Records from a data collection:
======

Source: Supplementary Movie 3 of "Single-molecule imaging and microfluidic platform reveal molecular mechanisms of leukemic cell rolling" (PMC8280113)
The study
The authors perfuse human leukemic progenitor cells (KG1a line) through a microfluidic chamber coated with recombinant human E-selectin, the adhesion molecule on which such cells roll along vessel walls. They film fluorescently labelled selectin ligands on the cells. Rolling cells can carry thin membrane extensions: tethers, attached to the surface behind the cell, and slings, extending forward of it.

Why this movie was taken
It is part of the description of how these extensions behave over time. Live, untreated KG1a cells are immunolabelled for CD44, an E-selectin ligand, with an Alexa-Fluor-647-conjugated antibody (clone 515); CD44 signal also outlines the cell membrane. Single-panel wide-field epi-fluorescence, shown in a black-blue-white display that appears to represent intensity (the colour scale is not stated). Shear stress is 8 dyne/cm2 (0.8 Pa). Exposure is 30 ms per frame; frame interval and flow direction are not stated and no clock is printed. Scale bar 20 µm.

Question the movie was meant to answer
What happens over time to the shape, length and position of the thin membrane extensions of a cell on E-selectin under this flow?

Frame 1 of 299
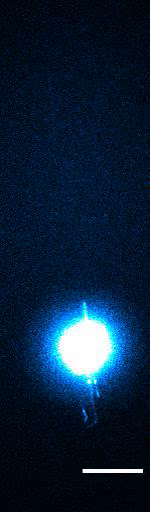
A single KG1a leukemic progenitor cell is engaging an E-selectin-coated floor while flow at 8 dyne/cm² pushes it along. In rolling generally, selectin bonds form at the cell's leading side and break at its rear. Ligands on microvilli are the first to reach the floor; PSGL-1 is enriched there, whereas CD44 is spread more evenly over the membrane (PMC13276846). A bond that outlasts the pull can draw the membrane out into a thin tether, as membrane separates from the underlying actin cortex. Tethers share the load and slow the cell. In neutrophils, tethers that detach at the rear can swing forward and become slings, laying down adhesive membrane ahead of the cell (PMC4928115). The movie asks how such extensions lengthen, move, merge or let go over time.

The cell already carries extensions at two opposite poles. A single short CD44-positive process, about 6 µm long, projects from one side, while several finer strands reach roughly 15–17 µm from the other, with bright spots near their bases and an apparent bend or join near their far ends. The spots may be CD44 clusters or folded membrane. The opposed arrangement suits tethers on one side and slings on the other, but flow direction is unstated, so one frame cannot tell which is which, or show where they are anchored. Saturated CD44 signal hides the body's surface and the extensions' roots.

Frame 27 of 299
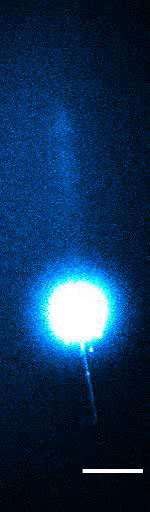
The cell loses its other rear attachments, is held by a single tether, and sends out a sling ahead. It advances about 12 µm while the far tip of its long CD44-positive strand stays fixed, so the multi-strand side is the rear and that tip is anchored to E-selectin; thin streaks of passing material, travelling rear to front, confirm the flow direction. The tether stretches from about 17 to 26 µm, probably as membrane flows into it from the body.

The cell creeps at first while several strands hold. The short neighbour then disappears, the other strand's bright spot recoils cellward, blurs and vanishes, and the cell makes its fastest advance before slowing again. This sequence fits bond failure passing load to the survivor. The bright bead on that tether stays put, then shifts about 2 µm cellward, suggesting a secondary anchor releasing, though sliding membrane could also explain it.

The short front process disappears into the advancing cell's glare, perhaps overrun. Just as the blurred rear strand vanishes, a diffuse strand with a brighter tip emerges at the front, stays joined to the cell and extends to roughly 55 µm, whereas passing material crosses the field in two or three frames. It is therefore an out-of-focus sling. Timing suggests the freed strand swung forward, but only about 15 µm of that strand was visible, so flow has probably drawn out more membrane.

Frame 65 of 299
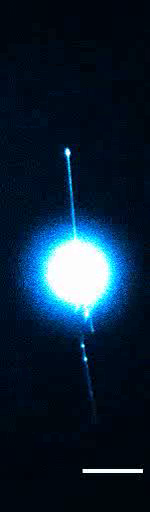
The sling is first drawn further out by the flow, then reeled back in. While still out of focus it extends from about 55 to just over 70 µm ahead of the cell. It sharpens as it settles toward the floor, and as it comes into focus its growth stops and reverses. The sling then shortens to about 30 µm: the cell advances, but most of the loss comes from the sling's tip travelling back toward the body, against the flow, by about 35 µm. Such a tip cannot be firmly anchored to E-selectin. Near the floor the flow is slower, so drag on the sling has probably fallen below the membrane tension pulling it in. The tip moves more slowly as the sling shortens, at first about 1.6 and later about 1 µm per frame, and it may be a bulb of gathered CD44-bearing membrane.

The rear tether keeps its far tip fixed and stretches to about 39 µm as the cell moves 13 µm. One bead stays put, probably a local attachment, while its neighbour slips cellward in two steps of about 2 µm, strengthening the case for stepwise bond release. Short new tethers emerge with fixed tips and later seem to merge, or some detach. The cell slows meanwhile, consistent with load sharing.

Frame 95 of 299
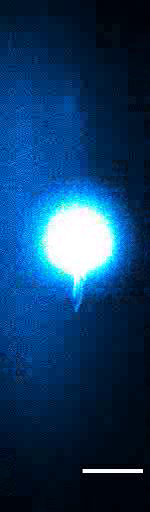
The cell reels in its first sling, loses the old long tether, and almost at once shows a second sling at its front. The first sling's bulb-like tip travels cellward at a near-constant rate, leaving about 7 µm outside the glare before it disappears there. This fits complete resorption of unanchored membrane. Because that rate is steady, the slowing noted earlier does not continue. Tension from the body's membrane reservoir probably drives it.

At the rear, the long tether stretches to about 45 µm with its far tip fixed. Its loose bead slides up to the stationary one, favouring gathered membrane. The bead near the cell then vanishes. The fused bead next blurs and moves about 8 µm cellward in three frames, while the far tip slips about 6 µm; in the following frame the strand is gone from a dark background, and one frame later a diffuse strand projects from the front and lengthens. This order fits serial anchor failure, lift-off from the floor and a swing forward into a sling, although the passage past the cell is not seen. In rolling neutrophils the conversion takes under 100 ms (PMC4928115). A passing cell's haze arrives only afterwards.

Short tethers converging on one fixed point lengthen to about 12 µm. The cell roughly doubles its pace once the long tether is lost, from about 0.3 to 0.7 µm per frame, so that tether bore load, but the short set keeps the cell from breaking free.

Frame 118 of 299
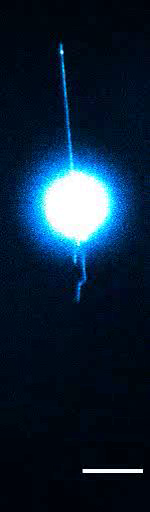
The cell's new sling is first drawn out and then starts to retract, and the rear load passes to one tether. The diffuse CD44-positive strand ahead extends to nearly 60 µm while out of focus, somewhat longer than the tether just lost, so extra membrane has probably been pulled out of the body. It then sharpens as it settles toward the floor and shortens from about 57 to 42 µm, repeating the first sling's reversal on coming into focus and strengthening the idea that drag falls near the floor. Its tip retreats about 12 µm against the flow, so it is not firmly anchored; because the tip gains on a nearby bead, distal membrane is probably gathering there.

At the rear, the short tethers' common end first slips about 2–3 µm cellward, leaving two separate, fixed tips. Both tethers stretch as the cell advances 12 µm. One develops a zigzag whose corner stays put, which points to intermediate anchors on E-selectin, since a taut strand would otherwise straighten. The straight neighbour finally slackens and bows sideways with its foot still in place, then loses its distal 11 µm within a frame, leaving a short remnant near the body; this fits tension lost by breakage or release partway along. The cell, which had quickened after losing the long tether, does not surge again, so the kinked tether probably holds the load.

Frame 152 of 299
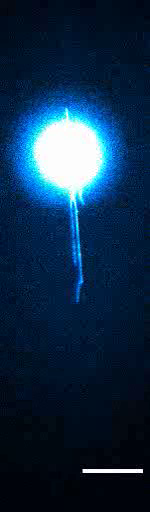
The cell again retracts its forward sling while rear tethers lengthen behind it. The sling falls from about 42 to 4 µm outside the glare: the body advances 17 µm and the sling's tip travels about 21 µm back toward it, against the flow, again showing that the tip is not firmly anchored. CD44-rich beads move cellward too. The distal one later falls behind the tip toward the body, so membrane does not simply gather at the end; tension-driven flow into the body is probable.

Both rear tethers keep fixed tips: the kinked one stretches from about 19 to 36 µm, its neighbour from about 7 to 24 µm. The neighbour's remnant was therefore caught on a second anchor when its distal part let go. The kink shifts about 1 µm sideways and opens, then holds, fitting a small slip between anchors.

The cell speeds up, then slows after a new short tether emerges, consistent with load sharing.

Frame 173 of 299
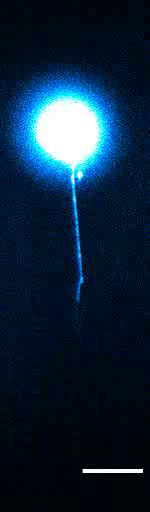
The cell has shed load from two rear tethers, leaving the kinked one as its only clear long attachment. That tether stretches from about 37 to 45 µm as the body advances 8 µm; its far tip and kink stay put, so both anchors to E-selectin are probably holding.

The short tether recoils about 3 µm, pauses, then jumps another 5 µm or so to a bead beside the body, again fitting stepwise bond release. The cell, which had been slowing, roughly doubles its speed around that jump.

The long neighbour keeps its tip fixed for most of the interval while its root joins the kinked tether. Their junction first stays in place as the cell moves on, then shifts away from the body, suggesting two membrane tubes coalescing. The neighbour then vanishes abruptly, probably after its tip detached and its membrane was pulled into the shared strand, although the recoil is not seen.

In front, the sling's last stub disappears into the glare, consistent with complete resorption, though overrun is possible.

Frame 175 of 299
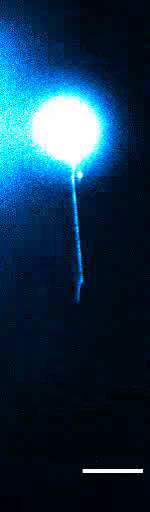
A second CD44-labelled cell sweeps past beside the tethered one, while the tethered cell and its anchors do not measurably change. The passing cell's glare first lies alongside the rear tether and then, one frame later, beside and ahead of the body. If both glows come from one cell, it covers roughly 50 µm in a frame, about a hundred times the tethered cell's recent pace of about 0.4 µm per frame. It is therefore probably carried freely in the stream or bound only fleetingly to E-selectin. Its rear-to-front travel supports the flow direction inferred from the tethers, and makes a passing cell more plausible as the source of the earlier haze.

The kinked tether keeps its tip, corner and length of about 45 µm, and the bead beside the body stays put. Any flow disturbance from the neighbour was thus too weak or brief to release these attachments visibly.

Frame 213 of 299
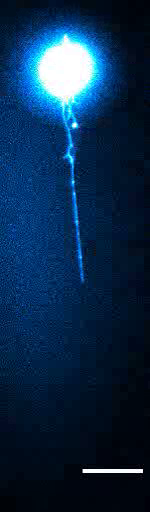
The cell reroutes its load through new anchors near its body while the old tether loses its far end. Short tethers emerge at the rear, and their tips stay fixed. The bead, linked by then to the long tether, moves cellward in hops of roughly 8, 6 and 2 µm with pauses between, again suggesting serial bond release. As it makes the second hop, the long tether's root switches onto a short tether's fixed tip, leaving a stationary zigzag. This supports coalescence of membrane tubes around E-selectin anchors.

The cell advances about 20 µm, including an 8 µm surge just after that switch, then slows. Load probably shifted to extensible membrane before new bonds took up the pull.

Beyond the old kink, the distal 6–7 µm retracts, yet the kink stays put and now ends a 60 µm tether: strong evidence that it is an anchor. A short front process also appears, perhaps a nascent sling or one uncovered by dimming glare.

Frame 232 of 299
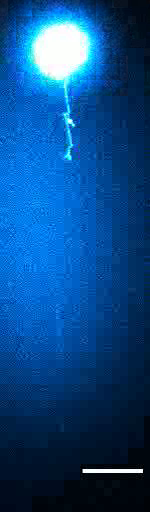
The cell loses the old long tether and rolls on held by a short, zigzag set of anchors. The long tether's end first slips about 4 µm cellward, then retracts about 26 µm within three frames, as expected when the last E-selectin anchor fails and stretched membrane recoils. The freed strand pulls clear of the zigzag and runs separately along the cell's flank, so the junction I read as tube coalescence was at least partly reversible, perhaps only crossing or adhering strands. The strand then vanishes, perhaps lifting out of focus with the flow; no new sling is yet clear.

The zigzag's far tip stays fixed while its distance from the body grows from about 19 to 26 µm. The cell barely moves at first, then speeds up several-fold after the strand separates, consistent with lost load sharing. The bead shifts 1–2 µm inward as its strand joins the zigzag, leaving one visible stem at the body.

The front process disappears into the glare, its fate unresolved.

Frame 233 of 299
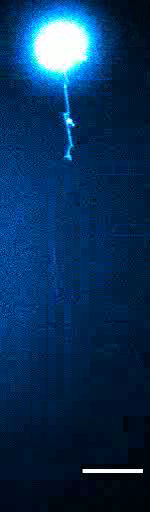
The cell keeps rolling forward while its zigzag tether pays out. The body advances roughly 1.5 µm in this single frame, still well above the pace of about 0.4 µm per frame when the long tether helped hold it, so the load has probably not yet been taken up by new bonds. The zigzag's far tip, its bend and the bead partway along it all stay put, and only the stem between bead and body visibly lengthens. That suggests the bead region is now a local E-selectin anchor, with fresh membrane probably drawn from the cell body rather than by stretching the distal part.

The broad haze behind the cell dims sharply within one frame, as expected if an out-of-focus labelled cell is passing above or beside the field, though its source is not seen. The darker background reveals no clear strand beyond the zigzag, supporting real loss of the old tether from the floor. No new sling is discernible.

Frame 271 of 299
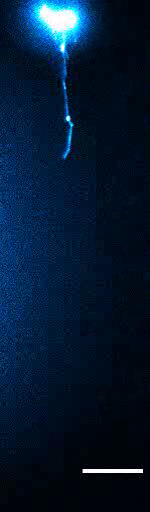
The cell puts on the brake again: its rear tether lengthens quickly at first, then slowly as new short attachments form. The visible strand grows from about 29 to 41 µm, though some of that may be root uncovered as the body's glare shrinks at the field edge. More than half the gain comes within six frames, at over 1 µm per frame; the cell then slows to a few tenths. Short processes appear beside the root during the slow phase and stay nearly in place, suggesting fresh E-selectin bonds sharing load. By the end the side process has mostly faded.

The large bead moves less than 1 µm early, then holds, and a fainter spot on the stem also stays nearly fixed. New membrane therefore probably enters from the body side.

The tether's forked foot persists, then simplifies late as its end shifts sideways by about 1 µm, probably one of several terminal contacts releasing while another holds. No sling is discernible, but the space ahead is leaving view.

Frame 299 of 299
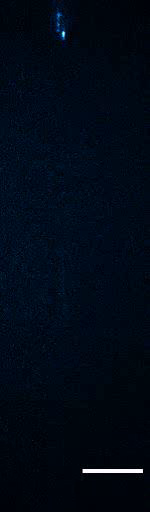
The cell rolls out of view as its last visible long tether fails from the far end inward. The anchors first hold steady. The tip then slips about 5 µm cellward and the large bead about 7 µm, while the corner spot between them stays put. The 6 µm of strand beyond the corner next disappears in one frame, leaving the corner as the new end for three frames, while the bead jumps several micrometres further and blurs, as if lifting off the floor. The corner is thus the likelier E-selectin anchor; the bead I called a local anchor either let go or was gathered membrane beside it. The remaining strand, some 25–30 µm, then disappears within two frames, much as the first long tether lifted at its bead before it was lost. A passing cell's haze coincides with this final step, but the strand is still absent once the background darkens, so the loss is real and fits anchor failure.

The bead near the root, previously almost fixed, creeps about 4 µm cellward as its short trailing tail is drawn in or lost. A dim, beaded strand remains visible ahead of it, probably membrane still linked to the departing body. Whether the cell surged, found new bonds or formed another sling cannot be seen.

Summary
A KG1a cell rolls on E-selectin by making, loading and losing thin CD44-positive membrane tethers. Known selectin bonds form at the front and break at the rear; bonds that outlast the pull draw out tethers that share load. Frame interval is unstated, so times are frames; streaks of passing material join almost end to end between frames, so frames are probably nearly back to back, about 30 ms at the stated exposure. Rolling would then average roughly 14 µm/s.

The cell starts with several rear strands (frame 1) and is soon held by one (27), which stretches from about 17 to 45 µm before it is lost (93). As another rear strand vanishes (19–20), a forward sling emerges, extends to just over 70 µm (35) and is reeled in (by 85). A second sling appears one frame after the long tether's loss (94), extends to nearly 60 µm and shortens to nothing visible (by 173). A kinked tether then carries the cell, reaching about 45 µm (173) and 60 µm (213), before recoiling (by 232). A zigzag tether replaces it, lengthens to about 41 µm as rolling slows (271), and fails as the cell leaves view (299). Probably, membrane drawn from the body feeds this stretching, and new anchors restore the brake.

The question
The movie answers this largely. Rear tethers usually keep their tips fixed while they lengthen as the body advances (27–65, 118–173, 233–271); they kink at fixed points, join or cross neighbours, slip in steps, then retract or lift off and vanish (88–93, 213–232, 281–291). Slings extend with the flow while out of focus, then, once in focus near the floor, shorten as their tips travel toward the body against the flow, until gone (20–85, 94–173). Conversion of a tether into a sling is strongly suggested: the long tether lifts out of focus, is gone at 93, and a strand projects ahead at 94. The passage past the cell is not seen here, but a companion movie at 6 dyne/cm² shows a rear tether sweeping round the cell to the front. No sling is seen to anchor. Saturated glare hides roots, and the cell's exit hides the end.

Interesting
1. Both slings stopped extending and began retracting as they came into focus (35–40, 107–110). Slower flow near the floor may let membrane tension win over drag and recycle unused sling membrane. I am confident of the reversal, less so of its cause. Test: track sling height and length together while varying shear, membrane tension and actin–membrane attachment.

2. Beads and tips moved cellward in hops with pauses (27–65, 173–213), and kinks stayed fixed. Tethers may hold through serial anchors that fail one by one. I am fairly confident of several anchors; some beads may be gathered membrane. Test: image the floor contacts by TIRF with labelled E-selectin, vary its density, and look for matching steps.

3. Strands shared a junction at a stationary point, yet one later ran free (213–232). Tethers may fuse reversibly, or merely stick or cross; I am unsure. Coalescence could let load pass between anchors, but whether it happens in rolling neutrophils is not known (PMC8230032). Test: super-resolution imaging of two membrane dyes, or photobleaching one strand to see whether membrane exchanges with the other.

======

**What you need to do**
The lines to be transcribed are those from the first line of the data above through the line holding "A single KG1a", inclusive; copy them exactly and only, leaving out the pictures.

**Finished task**
Source: Supplementary Movie 3 of "Single-molecule imaging and microfluidic platform reveal molecular mechanisms of leukemic cell rolling" (PMC8280113)
The study
The authors perfuse human leukemic progenitor cells (KG1a line) through a microfluidic chamber coated with recombinant human E-selectin, the adhesion molecule on which such cells roll along vessel walls. They film fluorescently labelled selectin ligands on the cells. Rolling cells can carry thin membrane extensions: tethers, attached to the surface behind the cell, and slings, extending forward of it.

Why this movie was taken
It is part of the description of how these extensions behave over time. Live, untreated KG1a cells are immunolabelled for CD44, an E-selectin ligand, with an Alexa-Fluor-647-conjugated antibody (clone 515); CD44 signal also outlines the cell membrane. Single-panel wide-field epi-fluorescence, shown in a black-blue-white display that appears to represent intensity (the colour scale is not stated). Shear stress is 8 dyne/cm2 (0.8 Pa). Exposure is 30 ms per frame; frame interval and flow direction are not stated and no clock is printed. Scale bar 20 µm.

Question the movie was meant to answer
What happens over time to the shape, length and position of the thin membrane extensions of a cell on E-selectin under this flow?

Frame 1 of 299
A single KG1a leukemic progenitor cell is engaging an E-selectin-coated floor while flow at 8 dyne/cm² pushes it along. In rolling generally, selectin bonds form at the cell's leading side and break at its rear. Ligands on microvilli are the first to reach the floor; PSGL-1 is enriched there, whereas CD44 is spread more evenly over the membrane (PMC13276846). A bond that outlasts the pull can draw the membrane out into a thin tether, as membrane separates from the underlying actin cortex. Tethers share the load and slow the cell. In neutrophils, tethers that detach at the rear can swing forward and become slings, laying down adhesive membrane ahead of the cell (PMC4928115). The movie asks how such extensions lengthen, move, merge or let go over time.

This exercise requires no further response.